Vers 14H00 GMT (16H00 à Paris), le baril de Brent de la mer du Nord pour livraison en juillet, dont c'est le dernier jour de cotation, valait 64,84 dollars à Londres, en baisse de 2,03 dollars par rapport à la clôture de jeudi. A New York, le baril de WTI pour la même échéance perdait 1,54 dollar à 55,05 dollars.

Vers 09H15 GMT, le Brent a sombré à 64,37 dollars et le WTI à 54,72 dollars vers 13H50 GMT, à leurs plus bas depuis début mars.

"Le pétrole est en train d'accentuer ses pertes sur un mois" alors que mai sera la première baisse mensuelle de 2019, a commenté Han Tan, analyste chez FXTM, qui souligne que "les pertes ont été alimentées par les droits de douane américains sur les importations mexicaines tout juste annoncés par Donald Trump et par une hausse des stocks d'essence aux Etats-Unis".

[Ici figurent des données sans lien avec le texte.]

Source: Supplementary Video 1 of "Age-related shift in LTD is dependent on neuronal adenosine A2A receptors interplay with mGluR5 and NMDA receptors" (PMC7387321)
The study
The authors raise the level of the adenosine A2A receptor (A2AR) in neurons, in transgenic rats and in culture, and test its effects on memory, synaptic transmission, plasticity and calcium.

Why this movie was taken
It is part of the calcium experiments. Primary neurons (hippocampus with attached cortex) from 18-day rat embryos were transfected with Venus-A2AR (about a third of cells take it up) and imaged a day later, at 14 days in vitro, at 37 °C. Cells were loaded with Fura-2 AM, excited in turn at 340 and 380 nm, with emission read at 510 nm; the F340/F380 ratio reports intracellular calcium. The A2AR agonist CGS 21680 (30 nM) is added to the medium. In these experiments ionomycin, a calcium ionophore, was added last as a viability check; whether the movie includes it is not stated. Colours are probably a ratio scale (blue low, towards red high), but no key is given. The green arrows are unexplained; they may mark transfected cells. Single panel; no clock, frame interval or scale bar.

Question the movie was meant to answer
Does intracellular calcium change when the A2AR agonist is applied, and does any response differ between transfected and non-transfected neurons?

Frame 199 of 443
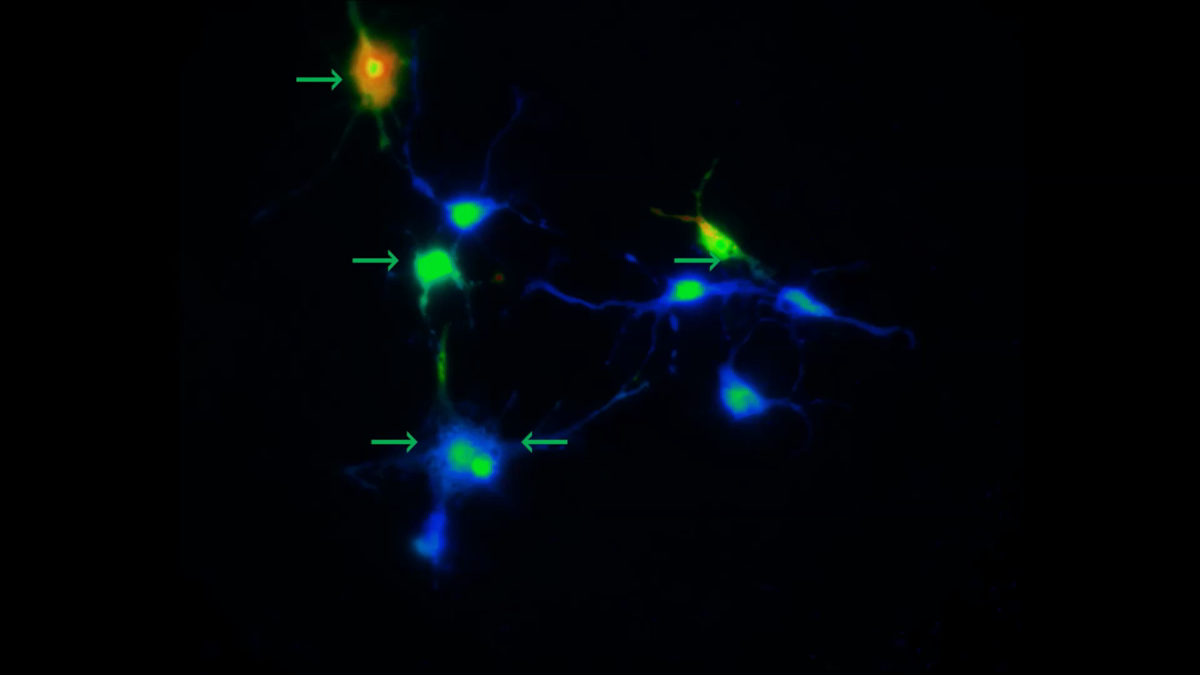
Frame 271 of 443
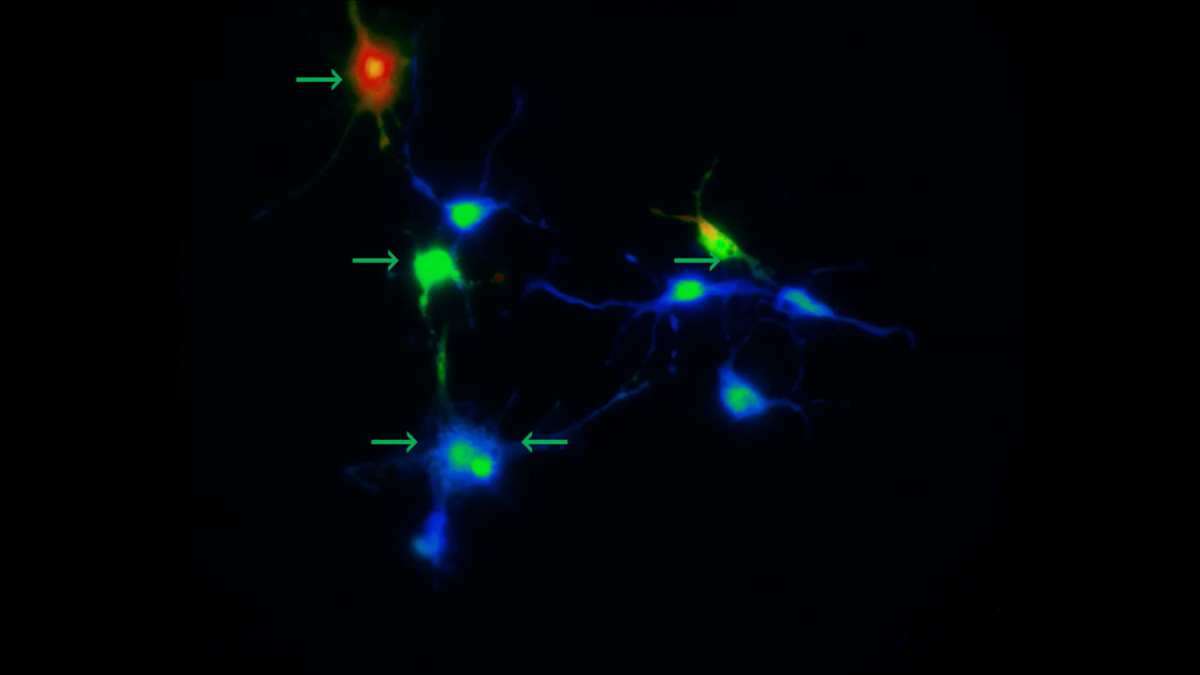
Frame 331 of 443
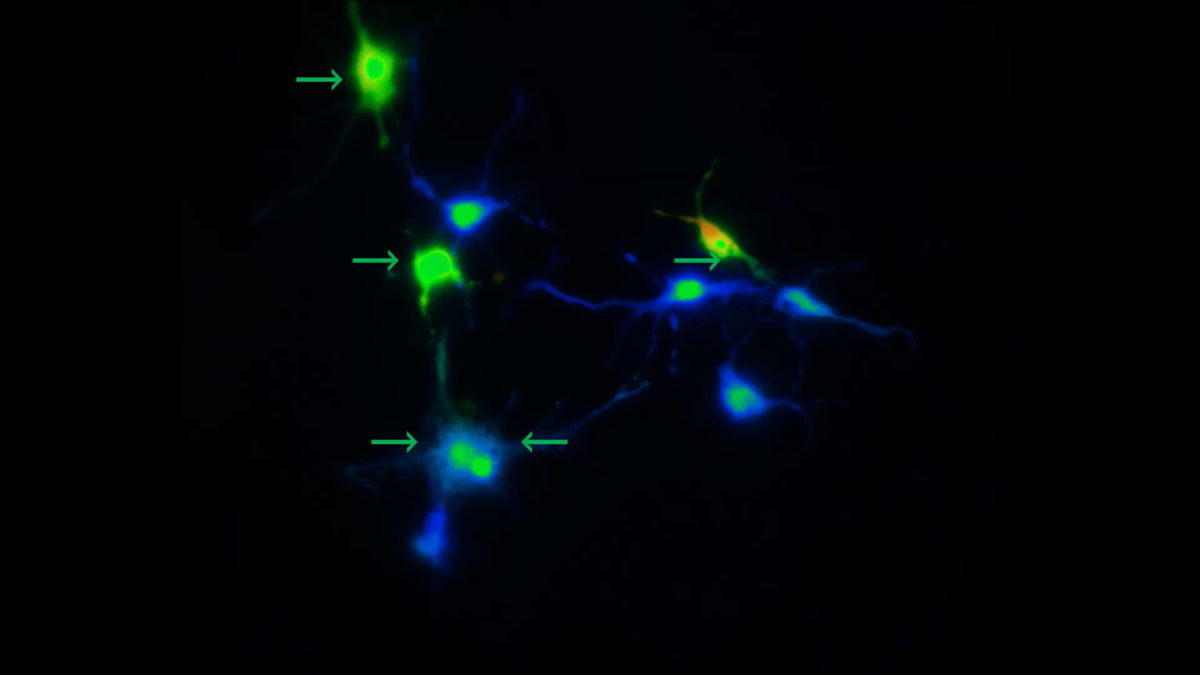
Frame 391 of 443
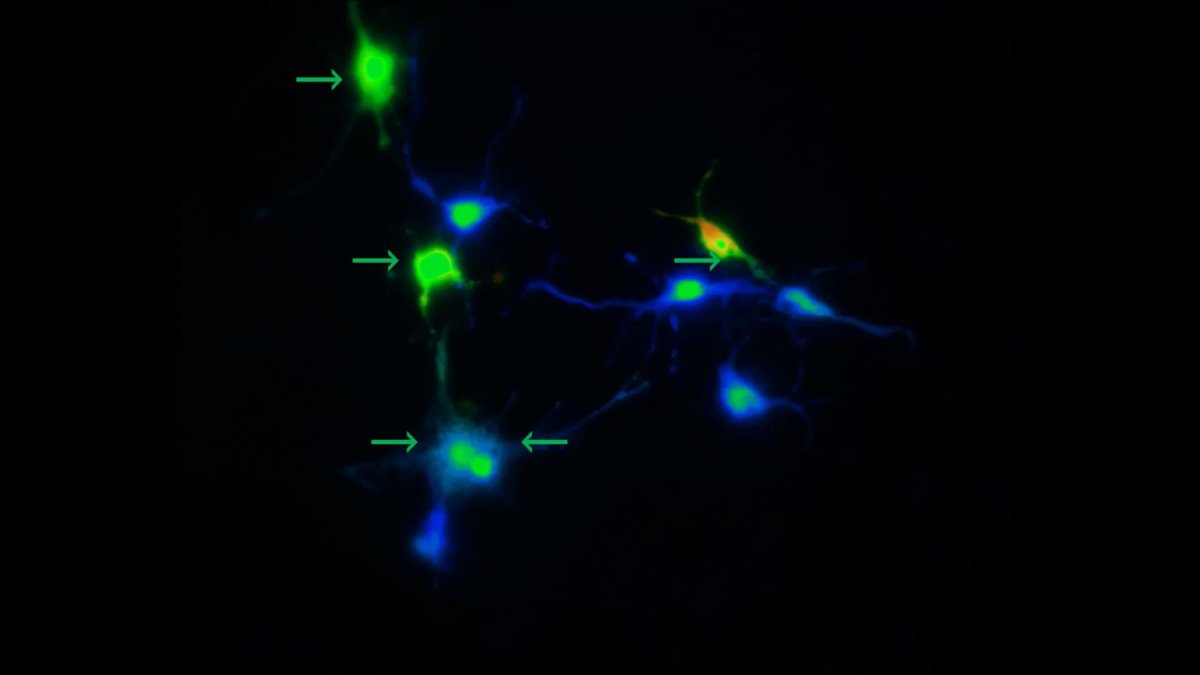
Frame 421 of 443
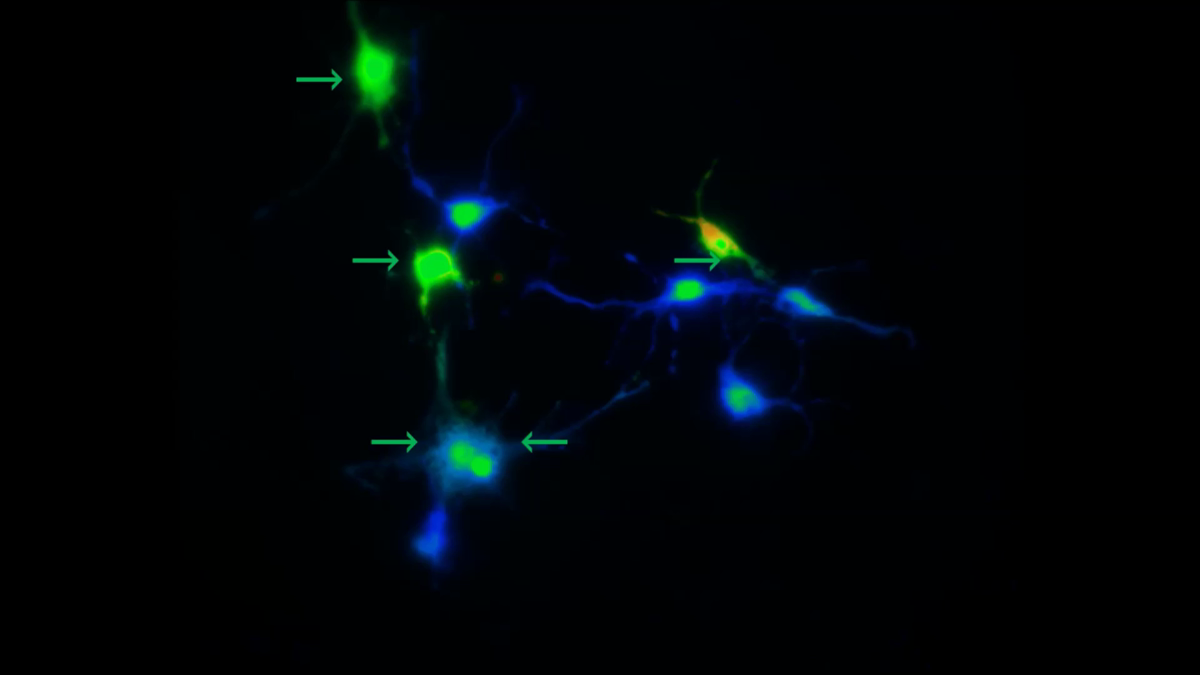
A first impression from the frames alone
Responding neurons change in opposite directions at the same image update. Seen: between frames 271 and 277 the uppermost neuron falls from near the top of the presumed scale to a middle-high reading, while the right-hand arrowed soma steps up, the central neuron gains a higher rim and the lower pair's periphery steps up. The new levels then persist with slow drift. Inference: a gain or background change cannot easily give opposite signs in bright cells, so either a gap hides divergent trajectories or one solution change had opposite effects. The most heavily loaded cell is the one that falls, which would fit calcium-dependent channel inactivation, receptor desensitization or stronger extrusion at high load. The source is not shown.

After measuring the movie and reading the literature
Probable recording gap mimics sudden opposite calcium changes
In one movie step, one of five marked neurons drops in calcium signal while the other four rise; the step is real on screen but most likely hides unshown time, which the movie alone cannot prove.

What cannot be tested comes first: the movie has no clock, raw channels or addition log, and there is no other movie. The cause of the step is therefore inferred.

What is seen is firm. At frame 277 the uppermost neuron, then the highest on the colour scale, drops by 80 degrees of hue, while the right neuron, the central rim and both parts of the lower pair rise by 40, 15 and 7 degrees: 1 of 5 arrowed regions falls, 4 of 5 rise. Each step is 2.5 to 6 times the largest other step in that region after frame 91. Of five unarrowed neurons, three do not change, one rises clearly and one falls marginally. A spindle below the central cell drops and dims. The background is constant, so a gain change cannot explain it; there is a shift of up to 0.3 pixel, more than at ordinary updates.

My reading is that time is missing. The movie breaks at 91 and 277. Later drift has the sign of the step in 4 of 5 arrowed regions and in the unarrowed riser, and ordinary drift makes equal changes within 4-19 updates in 4 of 5. The paper's CGS panel shows the bright arc on the central soma that is absent in 10 of 10 sampled frames before the step and present after it. Its ionomycin panel shows all three cells red. So the later block is agonist, not ionophore.

Several results go against me. The cell with the largest step never falls that much within a block, and the far-right, lower-right and spindle steps are not matched by drift either. The right cell's later drift is opposite to its step. Step and later drift do not correlate significantly over ten cells (rho 0.44, p = 0.20). Gap estimates range from 3 to 42 updates. I therefore lower the gap to about 0.7, with a medium disturbance at about 0.15.

The first reader's second idea, that the most loaded cell falls because it is loaded, fares worse. The second most loaded cell rises most, and load and step are unrelated (rho -0.10, n = 5). The mechanisms named are untested.

The source paper plots a mean rise and return in transfected cells but no single-cell courses and no cut in the passages read. What is left as unreported is that cells in this one field follow unequal courses, which is ordinary. The opposite directions are real as display values; their simultaneity is probably made by the recording. Raw time-stamped images would decide.

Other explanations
1) Medium disturbance or solution change at that moment (mixing, wash, second addition), with or without a pause: about 0.15. For: small shift above ordinary updates, spindle drop, large top fall. Against: Methods give only ionomycin after CGS, and ionomycin turns all three cells in Fig. 4g red, unlike the block after 277.
2) Focus or stage shift as main cause: about 0.05. For: spindle dims, up to 0.3 px shift, up to 6% sharpness change. Against: opposite signs in large somata.
3) Gain, exposure, background or display scale: about 0.03. Against: opposite signs, unchanged background, 3 of 5 unarrowed cells unchanged.
4) True synchronous event without a gap: about 0.07. Not excluded; settled within one update of unknown length.
Load-dependent inactivation, desensitisation or extrusion (first reader): mechanism untested, and load ordering is not supported. The most loaded cell falls (1 of 1), but the second most loaded rises most; Spearman load against step -0.10, p = 0.87, n = 5.

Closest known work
Nearest: PMC7387321, the source (opened, passages and Fig. 4): same cells; mean rise and fall after CGS known. Left as unreported: the step and the unequal single-cell courses. PMC3439355 (opened, passages): Fura-2 single-cell imaging in rat hippocampal neurons; A2A antagonist limits the IL-1beta-enhanced glutamate calcium rise and helps recovery; different stimulus. PMC7290564 (opened, passages): A2A-NMDA complexes; A2A agonist alone did not raise calcium in HEK cells; no single-neuron courses. PMC9313431, PMC6769071 (search openings only): delayed calcium deregulation in cortical neurons under glutamate; leads only.

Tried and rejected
Keyframe as cause: keyframes at 271 and 301, not 277. Whole-soma hue: mixed pinned cores with rims. Gap length: estimates of 3-42 updates, none claimed. Drift as a sufficient source of the steps: matches 4 of 5 arrowed regions, fails for top, far-right, lower-right and spindle. Load against step: no relation. Ionomycin as the event: contradicted by Fig. 4g. Hue to ratio by the Fig. 4b bar: not done, as the movie's scale is not stated. Pixel match to Fig. 4g: not possible, figure files are not in the sandbox; compared by eye.

Le président américain a annoncé que les Etats-Unis allaient mettre en place "des tarifs douaniers de 5% sur tous les biens en provenance du Mexique" et que ces derniers allaient "progressivement augmenter tant que le problème de l'immigration clandestine n'est pas résolu".

Les tensions commerciales détournent les investisseurs des valeurs dépendantes de la croissance mondiale, dont le pétrole fait partie.

Mais, comme les analystes de JBC Energy le soulignent, l'offre de pétrole va également être affectée par ces droits de douane si aucune exemption n'est faite pour l'or noir.

"Le débit de pétrole mexicain vers les Etats-Unis avait atteint 660.000 barils par jour en mai, soit 200.000 barils de plus qu'en mai 2018", ont-ils rappelé.

Les Etats-Unis utilisent le brut extrait au Mexique, plus lourd que la production texane, pour remplacer les barils venus du Venezuela et de l'Iran, eux aussi plus lourds, mais interdits sur le sol américain par des sanctions. Les raffineries américaines sont dépendantes de ces pétroles lourds, qu'ils mélangent à des pétroles plus légers, comme le pétrole de schiste, pour créer des produits raffinés.

Pour l'instant, le marché se focalise surtout sur l'effet que le conflit commercial provoque sur la demande, et s'inquiète de voir les stocks d'essence s'accumuler.

La semaine achevée le 24 mai, les réserves de brut ont reculé de 300.000 barils mais celles d'essence ont grimpé de 2,2 millions de barils, selon les données publiées jeudi par l'Agence américaine d'information sur l'Energie (EIA).